• **Problem to solve**
Could the data below be copied out in full, word for word?

• **Supplied data**
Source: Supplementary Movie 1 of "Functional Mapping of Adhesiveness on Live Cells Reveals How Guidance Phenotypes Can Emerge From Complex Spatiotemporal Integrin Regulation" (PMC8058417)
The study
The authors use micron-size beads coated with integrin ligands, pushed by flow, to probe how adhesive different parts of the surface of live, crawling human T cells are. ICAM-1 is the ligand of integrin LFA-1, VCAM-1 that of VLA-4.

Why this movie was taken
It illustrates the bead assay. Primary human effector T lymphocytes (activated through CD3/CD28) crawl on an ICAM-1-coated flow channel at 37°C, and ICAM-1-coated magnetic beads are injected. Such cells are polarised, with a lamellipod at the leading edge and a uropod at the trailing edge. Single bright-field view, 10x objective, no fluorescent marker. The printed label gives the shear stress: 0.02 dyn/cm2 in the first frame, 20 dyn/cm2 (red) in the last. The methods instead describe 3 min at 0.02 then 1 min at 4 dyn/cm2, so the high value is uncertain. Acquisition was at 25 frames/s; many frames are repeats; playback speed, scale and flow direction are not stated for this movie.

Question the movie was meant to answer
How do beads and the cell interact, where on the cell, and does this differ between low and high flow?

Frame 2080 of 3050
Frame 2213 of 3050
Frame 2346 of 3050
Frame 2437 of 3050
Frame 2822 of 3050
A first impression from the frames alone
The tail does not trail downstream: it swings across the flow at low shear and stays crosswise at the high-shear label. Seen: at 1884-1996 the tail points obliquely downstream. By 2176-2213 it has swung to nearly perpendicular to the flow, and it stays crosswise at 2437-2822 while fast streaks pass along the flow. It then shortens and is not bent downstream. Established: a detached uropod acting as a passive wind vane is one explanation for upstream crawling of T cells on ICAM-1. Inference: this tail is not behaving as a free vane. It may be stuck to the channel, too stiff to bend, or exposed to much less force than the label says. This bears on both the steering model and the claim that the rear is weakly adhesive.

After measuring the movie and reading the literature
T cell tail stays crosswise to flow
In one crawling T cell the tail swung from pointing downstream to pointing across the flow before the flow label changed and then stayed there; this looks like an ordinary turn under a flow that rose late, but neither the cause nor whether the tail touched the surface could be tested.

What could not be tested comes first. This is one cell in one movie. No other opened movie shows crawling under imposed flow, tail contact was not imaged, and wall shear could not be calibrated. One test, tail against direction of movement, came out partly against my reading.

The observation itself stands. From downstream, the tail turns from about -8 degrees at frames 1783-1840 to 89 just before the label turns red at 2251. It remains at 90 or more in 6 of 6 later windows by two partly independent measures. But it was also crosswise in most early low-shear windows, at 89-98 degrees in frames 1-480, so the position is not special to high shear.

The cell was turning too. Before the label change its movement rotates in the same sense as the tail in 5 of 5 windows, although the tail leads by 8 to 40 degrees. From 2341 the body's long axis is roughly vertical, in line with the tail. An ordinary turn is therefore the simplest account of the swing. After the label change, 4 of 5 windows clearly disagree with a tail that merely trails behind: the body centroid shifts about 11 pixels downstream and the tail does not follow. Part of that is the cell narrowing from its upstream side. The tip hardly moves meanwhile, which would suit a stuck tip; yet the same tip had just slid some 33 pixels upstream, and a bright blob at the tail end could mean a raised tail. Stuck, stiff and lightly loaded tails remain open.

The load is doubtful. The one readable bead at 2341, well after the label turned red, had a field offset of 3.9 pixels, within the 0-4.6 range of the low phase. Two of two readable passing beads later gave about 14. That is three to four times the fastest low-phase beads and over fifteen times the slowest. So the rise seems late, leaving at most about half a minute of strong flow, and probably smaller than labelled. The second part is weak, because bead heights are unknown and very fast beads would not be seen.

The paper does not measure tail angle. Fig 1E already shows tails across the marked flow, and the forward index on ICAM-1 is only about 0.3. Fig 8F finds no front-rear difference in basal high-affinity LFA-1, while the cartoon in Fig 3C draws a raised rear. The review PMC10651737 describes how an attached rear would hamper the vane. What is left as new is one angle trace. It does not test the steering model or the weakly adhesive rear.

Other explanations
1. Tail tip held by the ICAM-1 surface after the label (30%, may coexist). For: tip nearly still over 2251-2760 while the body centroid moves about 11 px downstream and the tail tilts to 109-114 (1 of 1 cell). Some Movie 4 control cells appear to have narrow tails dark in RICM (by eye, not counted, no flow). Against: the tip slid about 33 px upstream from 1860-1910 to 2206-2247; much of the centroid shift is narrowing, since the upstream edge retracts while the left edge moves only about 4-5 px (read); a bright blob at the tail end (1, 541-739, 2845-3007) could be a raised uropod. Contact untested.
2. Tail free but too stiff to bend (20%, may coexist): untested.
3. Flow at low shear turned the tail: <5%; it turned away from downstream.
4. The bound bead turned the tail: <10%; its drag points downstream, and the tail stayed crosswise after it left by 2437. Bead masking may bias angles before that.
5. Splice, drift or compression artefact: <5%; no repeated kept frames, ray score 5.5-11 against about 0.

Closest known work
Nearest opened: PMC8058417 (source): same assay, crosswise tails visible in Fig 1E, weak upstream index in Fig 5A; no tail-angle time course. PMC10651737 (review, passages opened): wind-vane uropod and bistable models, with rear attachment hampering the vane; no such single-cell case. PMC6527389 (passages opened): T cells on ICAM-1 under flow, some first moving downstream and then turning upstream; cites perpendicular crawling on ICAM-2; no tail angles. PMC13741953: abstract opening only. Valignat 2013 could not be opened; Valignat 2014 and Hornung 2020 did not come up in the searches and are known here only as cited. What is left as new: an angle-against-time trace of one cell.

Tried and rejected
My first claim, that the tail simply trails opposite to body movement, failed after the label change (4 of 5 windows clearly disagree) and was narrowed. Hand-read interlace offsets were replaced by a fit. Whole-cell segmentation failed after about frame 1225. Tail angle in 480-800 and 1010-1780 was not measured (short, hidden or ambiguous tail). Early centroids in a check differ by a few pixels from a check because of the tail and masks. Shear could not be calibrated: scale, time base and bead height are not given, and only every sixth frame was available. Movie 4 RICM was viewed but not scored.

• **Solved problem**
Source: Supplementary Movie 1 of "Functional Mapping of Adhesiveness on Live Cells Reveals How Guidance Phenotypes Can Emerge From Complex Spatiotemporal Integrin Regulation" (PMC8058417)
The study
The authors use micron-size beads coated with integrin ligands, pushed by flow, to probe how adhesive different parts of the surface of live, crawling human T cells are. ICAM-1 is the ligand of integrin LFA-1, VCAM-1 that of VLA-4.

Why this movie was taken
It illustrates the bead assay. Primary human effector T lymphocytes (activated through CD3/CD28) crawl on an ICAM-1-coated flow channel at 37°C, and ICAM-1-coated magnetic beads are injected. Such cells are polarised, with a lamellipod at the leading edge and a uropod at the trailing edge. Single bright-field view, 10x objective, no fluorescent marker. The printed label gives the shear stress: 0.02 dyn/cm2 in the first frame, 20 dyn/cm2 (red) in the last. The methods instead describe 3 min at 0.02 then 1 min at 4 dyn/cm2, so the high value is uncertain. Acquisition was at 25 frames/s; many frames are repeats; playback speed, scale and flow direction are not stated for this movie.

Question the movie was meant to answer
How do beads and the cell interact, where on the cell, and does this differ between low and high flow?

Frame 2080 of 3050
Frame 2213 of 3050
Frame 2346 of 3050
Frame 2437 of 3050
Frame 2822 of 3050
A first impression from the frames alone
The tail does not trail downstream: it swings across the flow at low shear and stays crosswise at the high-shear label. Seen: at 1884-1996 the tail points obliquely downstream. By 2176-2213 it has swung to nearly perpendicular to the flow, and it stays crosswise at 2437-2822 while fast streaks pass along the flow. It then shortens and is not bent downstream. Established: a detached uropod acting as a passive wind vane is one explanation for upstream crawling of T cells on ICAM-1. Inference: this tail is not behaving as a free vane. It may be stuck to the channel, too stiff to bend, or exposed to much less force than the label says. This bears on both the steering model and the claim that the rear is weakly adhesive.

After measuring the movie and reading the literature
T cell tail stays crosswise to flow
In one crawling T cell the tail swung from pointing downstream to pointing across the flow before the flow label changed and then stayed there; this looks like an ordinary turn under a flow that rose late, but neither the cause nor whether the tail touched the surface could be tested.

What could not be tested comes first. This is one cell in one movie. No other opened movie shows crawling under imposed flow, tail contact was not imaged, and wall shear could not be calibrated. One test, tail against direction of movement, came out partly against my reading.

The observation itself stands. From downstream, the tail turns from about -8 degrees at frames 1783-1840 to 89 just before the label turns red at 2251. It remains at 90 or more in 6 of 6 later windows by two partly independent measures. But it was also crosswise in most early low-shear windows, at 89-98 degrees in frames 1-480, so the position is not special to high shear.

The cell was turning too. Before the label change its movement rotates in the same sense as the tail in 5 of 5 windows, although the tail leads by 8 to 40 degrees. From 2341 the body's long axis is roughly vertical, in line with the tail. An ordinary turn is therefore the simplest account of the swing. After the label change, 4 of 5 windows clearly disagree with a tail that merely trails behind: the body centroid shifts about 11 pixels downstream and the tail does not follow. Part of that is the cell narrowing from its upstream side. The tip hardly moves meanwhile, which would suit a stuck tip; yet the same tip had just slid some 33 pixels upstream, and a bright blob at the tail end could mean a raised tail. Stuck, stiff and lightly loaded tails remain open.

The load is doubtful. The one readable bead at 2341, well after the label turned red, had a field offset of 3.9 pixels, within the 0-4.6 range of the low phase. Two of two readable passing beads later gave about 14. That is three to four times the fastest low-phase beads and over fifteen times the slowest. So the rise seems late, leaving at most about half a minute of strong flow, and probably smaller than labelled. The second part is weak, because bead heights are unknown and very fast beads would not be seen.

The paper does not measure tail angle. Fig 1E already shows tails across the marked flow, and the forward index on ICAM-1 is only about 0.3. Fig 8F finds no front-rear difference in basal high-affinity LFA-1, while the cartoon in Fig 3C draws a raised rear. The review PMC10651737 describes how an attached rear would hamper the vane. What is left as new is one angle trace. It does not test the steering model or the weakly adhesive rear.

Other explanations
1. Tail tip held by the ICAM-1 surface after the label (30%, may coexist). For: tip nearly still over 2251-2760 while the body centroid moves about 11 px downstream and the tail tilts to 109-114 (1 of 1 cell). Some Movie 4 control cells appear to have narrow tails dark in RICM (by eye, not counted, no flow). Against: the tip slid about 33 px upstream from 1860-1910 to 2206-2247; much of the centroid shift is narrowing, since the upstream edge retracts while the left edge moves only about 4-5 px (read); a bright blob at the tail end (1, 541-739, 2845-3007) could be a raised uropod. Contact untested.
2. Tail free but too stiff to bend (20%, may coexist): untested.
3. Flow at low shear turned the tail: <5%; it turned away from downstream.
4. The bound bead turned the tail: <10%; its drag points downstream, and the tail stayed crosswise after it left by 2437. Bead masking may bias angles before that.
5. Splice, drift or compression artefact: <5%; no repeated kept frames, ray score 5.5-11 against about 0.

Closest known work
Nearest opened: PMC8058417 (source): same assay, crosswise tails visible in Fig 1E, weak upstream index in Fig 5A; no tail-angle time course. PMC10651737 (review, passages opened): wind-vane uropod and bistable models, with rear attachment hampering the vane; no such single-cell case. PMC6527389 (passages opened): T cells on ICAM-1 under flow, some first moving downstream and then turning upstream; cites perpendicular crawling on ICAM-2; no tail angles. PMC13741953: abstract opening only. Valignat 2013 could not be opened; Valignat 2014 and Hornung 2020 did not come up in the searches and are known here only as cited. What is left as new: an angle-against-time trace of one cell.

Tried and rejected
My first claim, that the tail simply trails opposite to body movement, failed after the label change (4 of 5 windows clearly disagree) and was narrowed. Hand-read interlace offsets were replaced by a fit. Whole-cell segmentation failed after about frame 1225. Tail angle in 480-800 and 1010-1780 was not measured (short, hidden or ambiguous tail). Early centroids in a check differ by a few pixels from a check because of the tail and masks. Shear could not be calibrated: scale, time base and bead height are not given, and only every sixth frame was available. Movie 4 RICM was viewed but not scored.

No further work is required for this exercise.